Letters to My Children {September: Crosby Jane}

OK... so I cheated.  These are the photos that I took 4 days ago for Crosby's 1st birthday, but I'm using them for my September letter.  It's a two birds/one stone kind of thing.  ;) And you will have to forgive the photo overload; it's her first birthday, after all.  

Happy 1st birthday, baby girl!

Of all the ways I imagined celebrating my 40th birthday, having a baby was not one of them.  But that is exactly where I found myself one year ago.  My 40th birthday. Your birthday.  And now I can't imagine it any other way.

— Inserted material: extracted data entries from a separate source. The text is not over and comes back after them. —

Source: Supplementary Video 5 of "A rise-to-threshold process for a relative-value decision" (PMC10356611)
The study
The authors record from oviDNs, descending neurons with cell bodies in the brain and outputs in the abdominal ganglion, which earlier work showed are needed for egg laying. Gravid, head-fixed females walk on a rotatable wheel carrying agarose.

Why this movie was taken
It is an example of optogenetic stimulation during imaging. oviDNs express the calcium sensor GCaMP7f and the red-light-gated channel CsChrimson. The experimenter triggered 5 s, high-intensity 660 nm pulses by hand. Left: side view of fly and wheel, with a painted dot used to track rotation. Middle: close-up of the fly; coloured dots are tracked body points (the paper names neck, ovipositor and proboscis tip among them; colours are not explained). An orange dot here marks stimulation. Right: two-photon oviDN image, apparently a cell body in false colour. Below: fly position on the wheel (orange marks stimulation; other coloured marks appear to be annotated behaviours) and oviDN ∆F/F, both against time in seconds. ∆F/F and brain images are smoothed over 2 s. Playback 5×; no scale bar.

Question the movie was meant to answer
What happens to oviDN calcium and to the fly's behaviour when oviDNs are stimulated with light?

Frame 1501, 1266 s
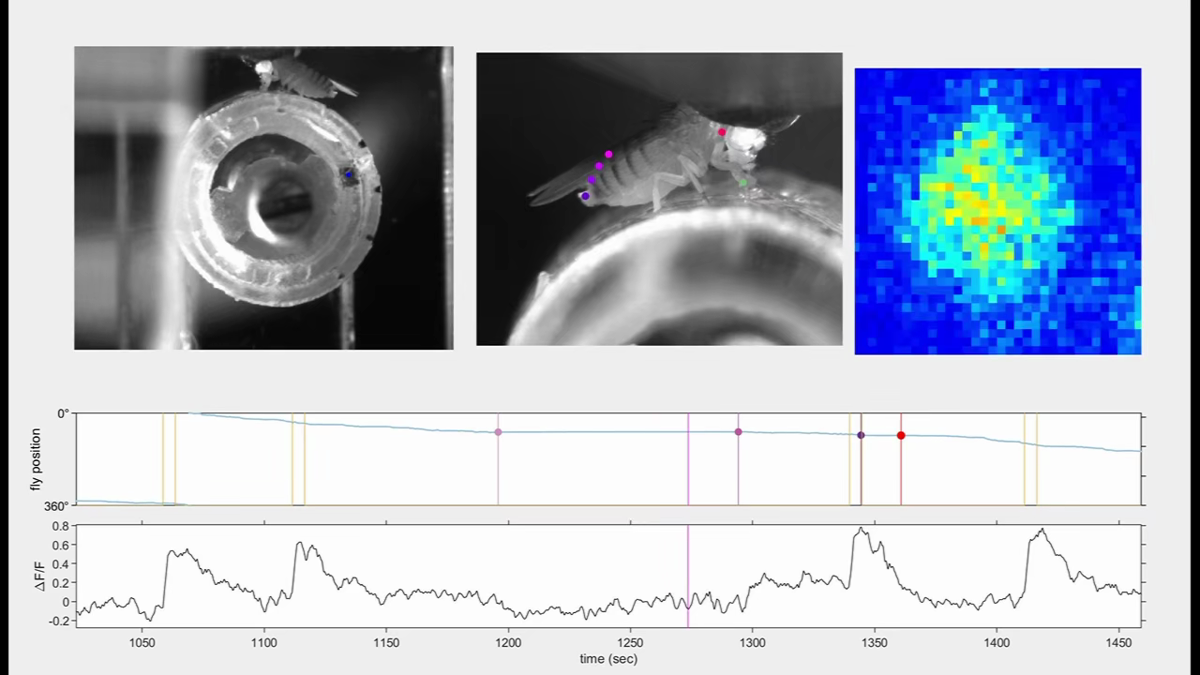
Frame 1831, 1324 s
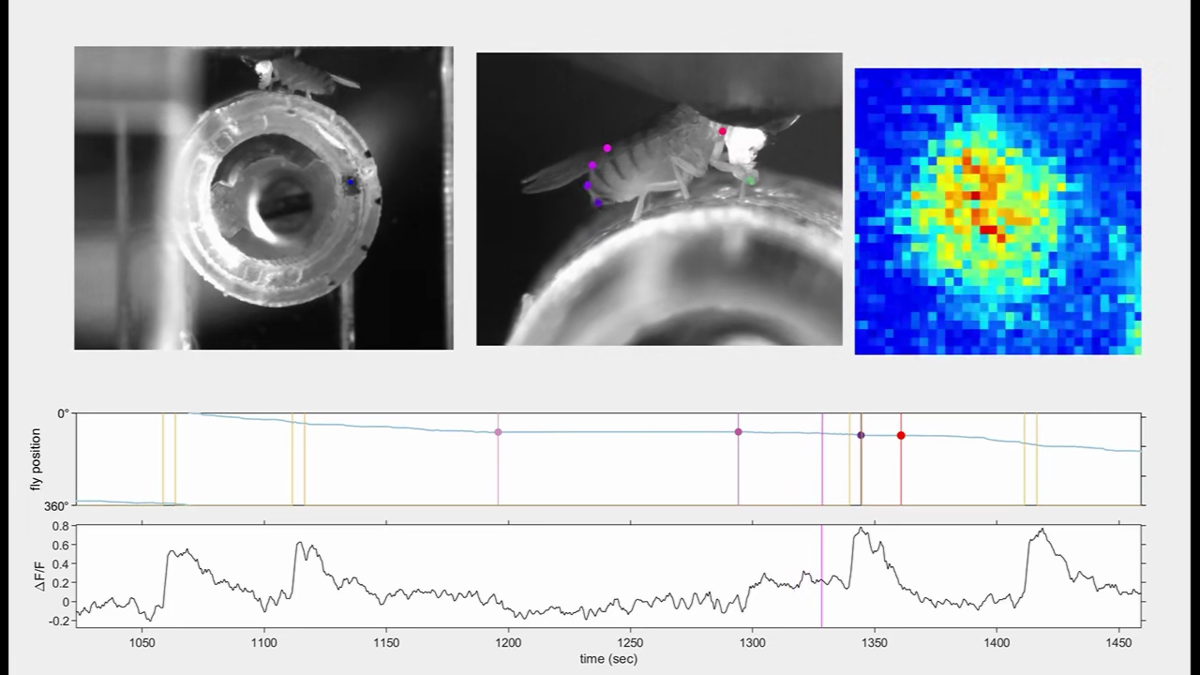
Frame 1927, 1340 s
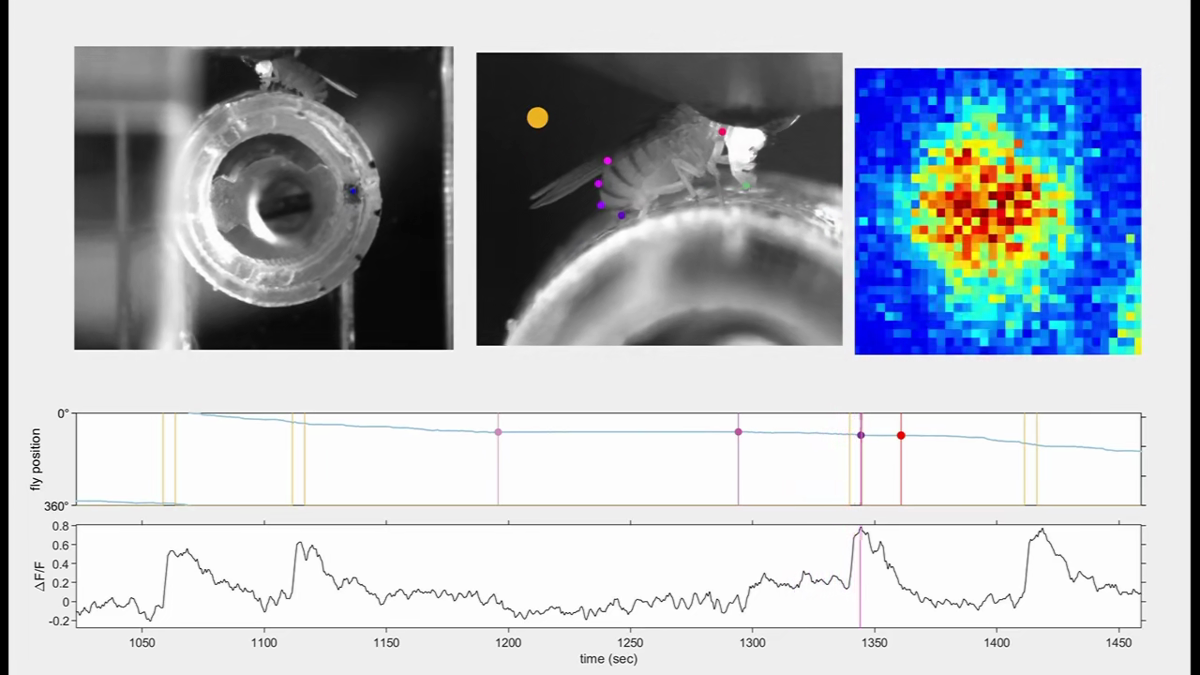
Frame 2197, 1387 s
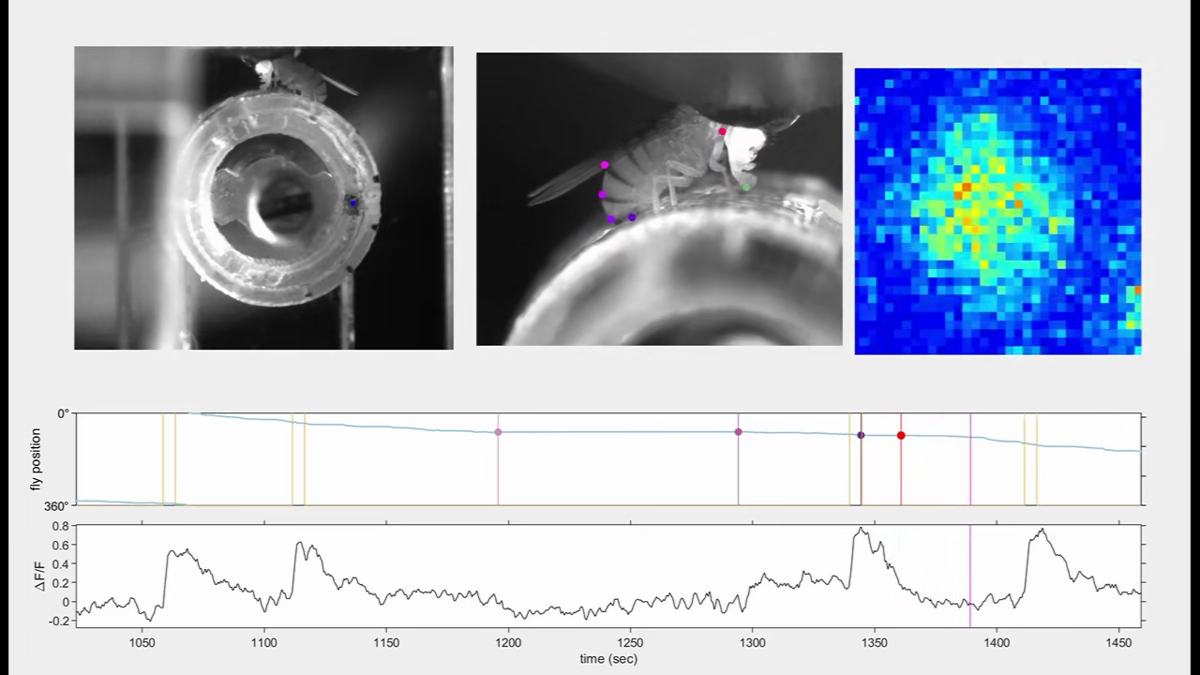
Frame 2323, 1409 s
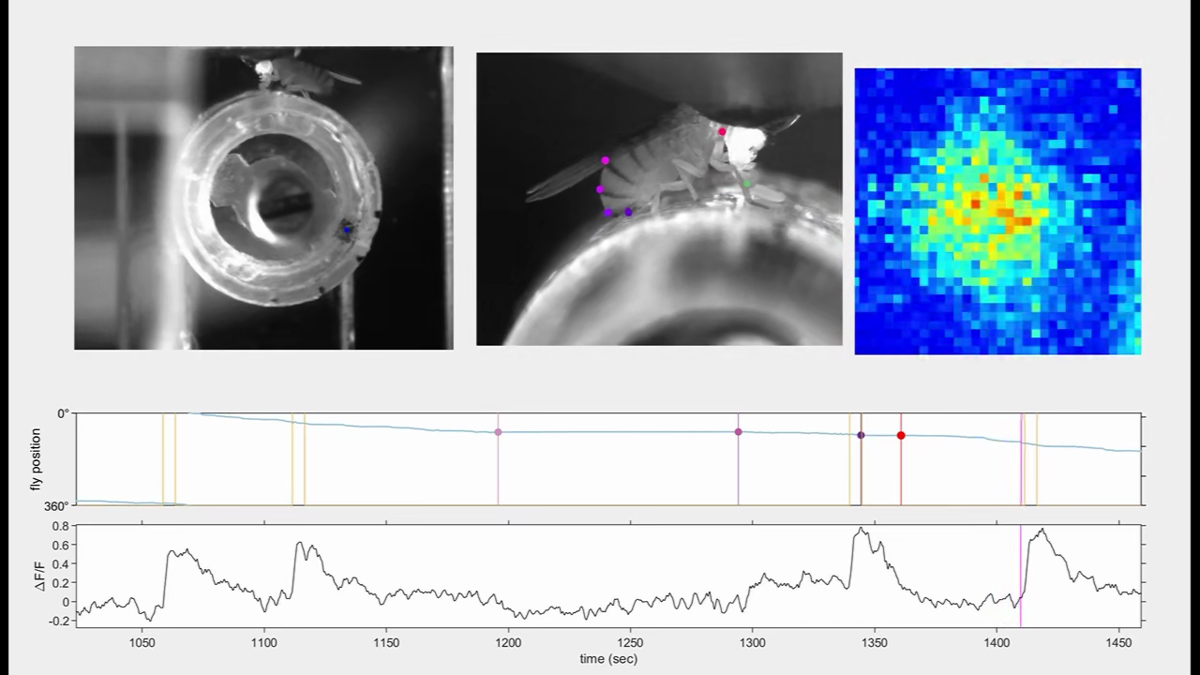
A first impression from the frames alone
An endogenous, stepped oviDN plateau accompanies search, is not explained by walking, and is gone after laying. Seen: ∆F/F rises to about 0.2 within about 5 s as the fly starts moving, then stays near 0.15 to 0.3 for roughly 40 s, although the abdomen dips and lifts repeatedly. After the egg is laid she walks faster, yet ∆F/F stays near zero. Inference: the plateau reflects an egg-in-uterus or search state rather than locomotion or single bends. Its abrupt start hints at a state switch, although smoothing blurs the onset.

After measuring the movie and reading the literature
Egg-laying neuron brightens as the search begins
In one egg-laying event a fly's egg-laying neuron rose within seconds to a steady medium calcium level as the fly began searching and went quiet after the egg was laid; the source paper already plots this trace, and in another fly the same neuron type reached such levels before an egg was released into the womb.

What is untested comes first. No movie images the uterus, blocks ovulation, or gives unsmoothed data, and after laying the fly never takes the plateau posture (0 matched samples). The cause cannot be decided here.

The observation itself is real, in one event of one fly. As the fly leaves ovulation and begins to move the wheel, oviDN calcium rises from -0.03 to about 0.2 in roughly 5-8 s and averages 0.21 until the next pulse. The cell brightens with little background or position change. The last pulse ended over 175 s earlier. At matched walking speed ∆F/F is 0.20 in search, 0.02 before ovulation and 0.00 after laying. So speed alone does not explain it in this movie.

The interpretation is only partly supported. A signal specific to a uterine egg is contradicted in 2 of 2 other imaging movies, two eggs of one fly: long levels at or above 0.14 last 30.5 and 27 s before ovulation, as she walks. An empty uterus then is inferred from the annotation. After laying those movies show only 12-16 s bumps, so quiet after laying is mostly kept. Posture is a live partial rival: after laying, ∆F/F correlates with body length in both (0.45, 0.67), and within the plateau the length correlation is 0.09 at zero lag but -0.65 at another. In Video 4, speed also tracks ∆F/F in search (0.89).

A state switch is not shown. A step fits better than ramps of 12 s or more, but not decisively better than 4-8 s ramps. A long flat plateau from search start is seen in 0 of the 2 other movies; Video 3 has no jump at search start and Video 4 climbs straight into its peak.

The paper already has this. Fig. 2a is this trace, with search start marked; a second egg hovers near the same level after a gradual rise. The text reports an upward inflection often seen soon after search begins, drifting before the peak, and return to baseline after laying. Extended Data Fig. 2 plots the averages with speed, Extended Data Fig. 4 every egg, and Fig. 2c-d raised calcium before egg-yielding but not periodic no-egg pulses.

Best explanation, about 80% and inferred: one variable instance of the paper's subthreshold rise. The nearest other work, on uterine sensory neurons (PMC10244180), concerns egg passage. What is left is whether some eggs step and hold, 1 of 3 movie events here.

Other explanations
1. Egg-in-uterus or search state. For: in the main movie search exceeds before and after at matched speed (0.20 vs 0.02 and 0.00); low before periodic no-egg pulses (Fig. 2d). Against: in 2 of 2 other movies (one fly), long levels at or above 0.14 occur before ovulation, with means of 0.22 and 0.10-0.16 at walking speeds. During ovulation in this movie, ∆F/F is near or below zero although an egg is descending or already held (inferred). As a specific, sufficient cause 8%; as a contributing input it is untested.

2. Discrete state switch at search onset. For: step beats ramps of 12 s or more in this egg. Against: not separable from 4-8 s ramps; Video 3 shows no jump (0.03 before, 0.05 after); second Fig. 2a egg gradual; mean is a ramp. 6%.

3. Posture or locomotion. For: wheel motion and abdomen shortening coincide with onset; weak population correlations in Extended Data Fig. 5c-d; in Video 4 pre-ovulation ∆F/F grows with speed (-0.01 to 0.16) and in search r=0.89 (n=32); after laying, ∆F/F correlates with length in both other movies (0.45, 0.67); posture-matched samples outside search give 0.07 (main) and 0.17-0.27 (other movies before ovulation). Against: posture-matched ovulation gives 0.00 against 0.16 in search (main); faster walking after laying is silent; window correlations with speed only 0.29-0.36. As main cause 10%; a partial posture contribution is plausible.

4. Residual light response: over 175 s gap, half-decay about 5.7 s, negative ∆F/F between. Under 2%.

5. Focus or motion artefact: about 3%.

Percentages are judgements and overlap.

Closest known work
PMC10356611 (source, opened): same trace and neuron; upward inflection at search start, subthreshold drift, baseline after laying. Left over: only whether some eggs hold a flat level after a step.

PMC10244180 (opened, passages): ordered exploration, deposition and ovulation phases; posterior uterine sensory neurons respond to egg progression. The passages read show no oviDN recording in search; they concern egg passage, not a held egg.

PMC10713638 (opened, passages): exploration follows abdominal contortions; abdominal ganglion neurons. The passages read show no oviDN imaging through natural laying.

PMC9616500 (search result opening only): egg-laying choice behaviour and dopamine; not this signal.

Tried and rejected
- Residual light response: rejected (gap and negative ∆F/F between).
- Gross image shift: not seen; fine focus shift not excluded.
- Speed as sole cause: rejected for this movie by speed matching; in Video 4 speed does track ∆F/F before ovulation and in search.
- Abdomen posture: not rejected. No matched samples after laying in the main movie.
- Uterine-egg specificity: fails in 2 of 2 other movies before ovulation (one fly); after laying those movies show only short bumps, means 0.04-0.10, so 'low after laying' is mostly kept.
- Step against ramp: undecided at 4-8 s.
- My first draft overstated two points, now corrected: the 0.2-0.3 values after laying are peaks (10-15 s), not plateaus; and Video 4 has two rises, about 30 s before and about 5 s after search start.
- Videos 1, 2 and 6 not opened: captions show no oviDN imaging.
- Tracking errors near 1203 s lie outside the plateau.

It's been a beautiful and challenging year.  You have been nothing at all like your big brother and sister.  I guess that some of that comes from Daddy and I being a bit older this time around.  Sometimes we think that you don't know you are supposed to be a baby; always trying to keep up with the big kids!  Aubrey didn't walk until almost 16 months and Brooks was about 14 months before he even tried.  But not you!  You started taking steps a couple of months ago and you've been running around for the past month.  They were talking in sentences by their first birthdays, but you are taking your own sweet time.  Who needs to talk when you can point and smile and 4 bigger people rush to get you what you need, right?  You add new signs all the time and know exactly what we are saying, but stick to your favorite words of "Mama", "Daddy", "Bubba", "Aubee", and "Meow".   Someone told me the other day that it seems we have a listener in a family full of talkers!

This day finds us hanging out at home, playing with our friends and neighbors, lunch at Grumps with Daddy and my girlfriends, learning to open presents, and Scarlet accidentally letting you drink her diet coke!   I'm glad that we will always share this day of our births. Our story will be unique and fun - something only we will share, no matter where life finds us.  Together or apart.  But when it comes to sharing, I hope that it's only the good things that we share.  My sense of humor, my eyelashes, my love of good books and fast friendships. But I don't want you to have any of my faults, my critical nature, my temper or my failures.  Take the best of the people around you and overlook the bad.  Forgive people their shortcomings and do your best to be a better person each day.

I love you and am so thankful that God blessed us with you when He did.  You truly complete our family.